- Exercise details: Records follow. Pull out every line that contains "suppressor".

------ Supplied entries

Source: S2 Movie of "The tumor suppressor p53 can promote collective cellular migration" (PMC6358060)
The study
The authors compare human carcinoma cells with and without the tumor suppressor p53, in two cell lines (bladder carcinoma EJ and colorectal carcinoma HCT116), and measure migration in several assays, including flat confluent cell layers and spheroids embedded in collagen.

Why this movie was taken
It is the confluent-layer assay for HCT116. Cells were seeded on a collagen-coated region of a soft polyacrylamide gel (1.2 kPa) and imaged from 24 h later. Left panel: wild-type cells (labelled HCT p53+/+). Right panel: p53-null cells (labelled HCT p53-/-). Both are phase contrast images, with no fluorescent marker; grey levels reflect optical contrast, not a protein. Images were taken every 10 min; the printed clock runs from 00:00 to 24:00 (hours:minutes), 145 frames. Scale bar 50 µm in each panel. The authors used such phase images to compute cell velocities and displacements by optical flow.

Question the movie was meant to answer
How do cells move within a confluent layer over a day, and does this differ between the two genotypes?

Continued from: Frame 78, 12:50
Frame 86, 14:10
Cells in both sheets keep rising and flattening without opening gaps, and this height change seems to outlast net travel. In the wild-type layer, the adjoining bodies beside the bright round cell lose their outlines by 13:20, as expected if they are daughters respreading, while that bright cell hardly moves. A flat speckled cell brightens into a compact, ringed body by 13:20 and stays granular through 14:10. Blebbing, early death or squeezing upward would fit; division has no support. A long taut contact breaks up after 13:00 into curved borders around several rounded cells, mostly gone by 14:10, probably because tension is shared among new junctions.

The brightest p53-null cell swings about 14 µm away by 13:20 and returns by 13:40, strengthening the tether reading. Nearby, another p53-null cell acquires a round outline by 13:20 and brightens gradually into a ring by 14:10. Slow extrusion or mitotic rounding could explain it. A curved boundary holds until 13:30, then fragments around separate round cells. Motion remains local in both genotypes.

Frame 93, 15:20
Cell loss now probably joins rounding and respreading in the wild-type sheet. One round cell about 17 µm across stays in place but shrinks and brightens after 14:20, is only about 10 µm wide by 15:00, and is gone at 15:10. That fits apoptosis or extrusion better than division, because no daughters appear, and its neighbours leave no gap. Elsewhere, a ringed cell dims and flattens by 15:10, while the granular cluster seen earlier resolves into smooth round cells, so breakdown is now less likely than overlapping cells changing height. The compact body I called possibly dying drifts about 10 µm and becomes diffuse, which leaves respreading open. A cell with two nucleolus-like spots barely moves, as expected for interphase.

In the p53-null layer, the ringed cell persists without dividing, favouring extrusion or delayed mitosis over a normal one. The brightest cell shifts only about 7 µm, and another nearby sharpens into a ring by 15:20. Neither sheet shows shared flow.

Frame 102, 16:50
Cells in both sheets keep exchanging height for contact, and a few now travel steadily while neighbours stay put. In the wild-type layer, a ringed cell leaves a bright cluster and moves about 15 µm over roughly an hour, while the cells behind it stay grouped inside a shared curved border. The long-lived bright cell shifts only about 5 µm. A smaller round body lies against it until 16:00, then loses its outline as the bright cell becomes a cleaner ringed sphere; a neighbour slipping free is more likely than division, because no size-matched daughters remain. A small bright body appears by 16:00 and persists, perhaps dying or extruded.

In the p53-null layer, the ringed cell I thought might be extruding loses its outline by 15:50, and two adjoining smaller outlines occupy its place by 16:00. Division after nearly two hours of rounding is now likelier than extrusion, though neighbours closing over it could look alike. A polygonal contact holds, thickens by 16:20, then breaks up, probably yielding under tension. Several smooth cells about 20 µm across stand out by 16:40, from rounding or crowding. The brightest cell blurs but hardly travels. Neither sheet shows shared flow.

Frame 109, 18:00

------------
------ Supplied entries

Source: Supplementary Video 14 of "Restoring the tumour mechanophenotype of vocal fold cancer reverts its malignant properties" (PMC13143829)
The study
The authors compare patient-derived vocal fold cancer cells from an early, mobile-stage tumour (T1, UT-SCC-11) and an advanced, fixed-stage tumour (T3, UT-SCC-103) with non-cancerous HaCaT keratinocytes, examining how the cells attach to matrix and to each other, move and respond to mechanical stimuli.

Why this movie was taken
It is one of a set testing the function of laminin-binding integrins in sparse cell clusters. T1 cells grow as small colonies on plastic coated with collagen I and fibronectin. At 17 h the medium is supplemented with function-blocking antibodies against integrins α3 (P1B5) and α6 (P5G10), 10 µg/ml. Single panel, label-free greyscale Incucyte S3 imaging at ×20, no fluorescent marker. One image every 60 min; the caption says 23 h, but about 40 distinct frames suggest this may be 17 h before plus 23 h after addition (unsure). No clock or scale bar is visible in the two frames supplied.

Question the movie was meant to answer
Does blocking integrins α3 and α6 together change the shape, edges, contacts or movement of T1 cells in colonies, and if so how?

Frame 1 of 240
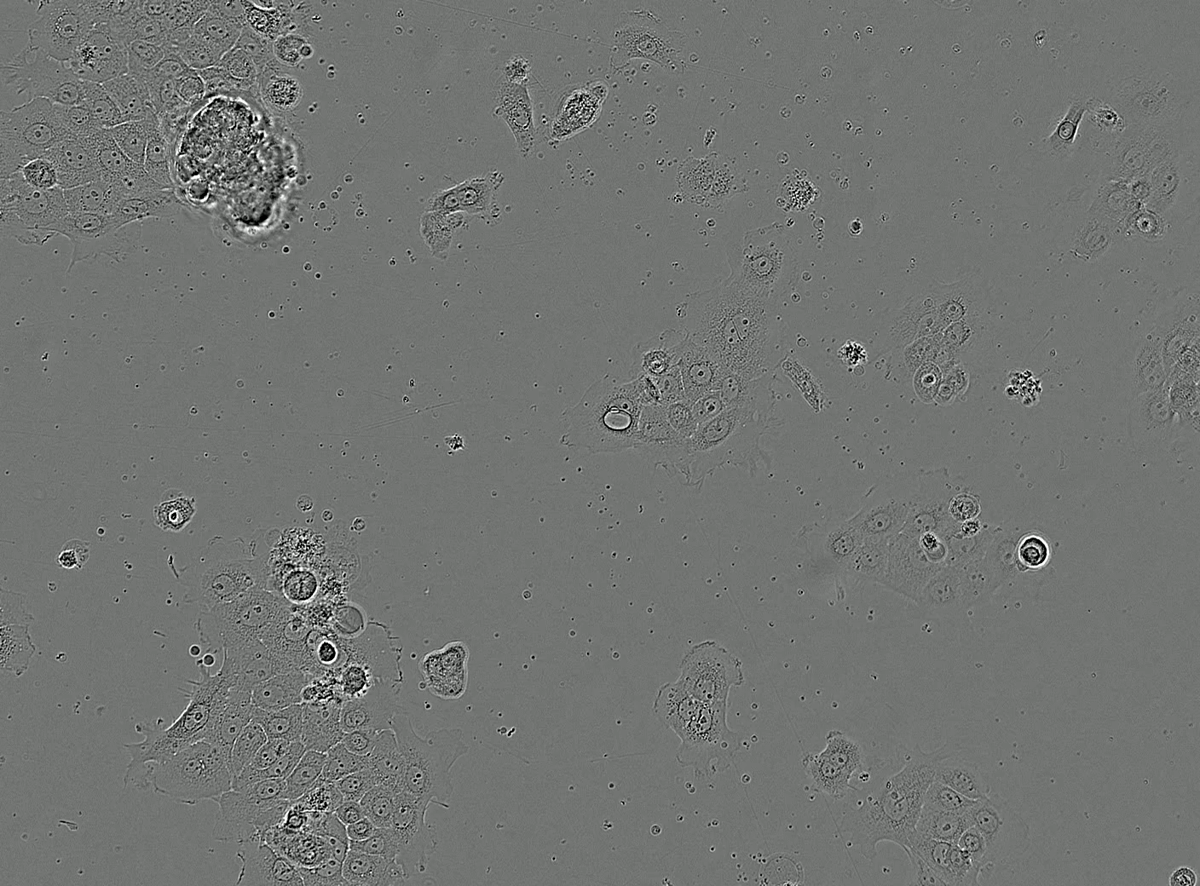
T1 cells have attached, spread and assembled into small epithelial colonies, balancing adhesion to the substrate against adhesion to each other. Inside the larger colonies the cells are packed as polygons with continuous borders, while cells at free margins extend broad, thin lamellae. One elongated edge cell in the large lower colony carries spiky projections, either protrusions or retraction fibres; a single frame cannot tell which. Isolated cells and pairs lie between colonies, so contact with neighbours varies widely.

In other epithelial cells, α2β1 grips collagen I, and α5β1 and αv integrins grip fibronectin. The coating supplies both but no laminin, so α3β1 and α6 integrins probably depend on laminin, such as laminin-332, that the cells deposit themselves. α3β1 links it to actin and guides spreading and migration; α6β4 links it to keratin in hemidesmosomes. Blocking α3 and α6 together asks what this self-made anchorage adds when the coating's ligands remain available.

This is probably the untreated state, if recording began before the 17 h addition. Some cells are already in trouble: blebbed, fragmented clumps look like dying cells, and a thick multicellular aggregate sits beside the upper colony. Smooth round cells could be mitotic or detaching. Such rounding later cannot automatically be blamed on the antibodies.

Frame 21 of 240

------------

- Answer section:
Source: S2 Movie of "The tumor suppressor p53 can promote collective cellular migration" (PMC6358060)
The authors compare human carcinoma cells with and without the tumor suppressor p53, in two cell lines (bladder carcinoma EJ and colorectal carcinoma HCT116), and measure migration in several assays, including flat confluent cell layers and spheroids embedded in collagen.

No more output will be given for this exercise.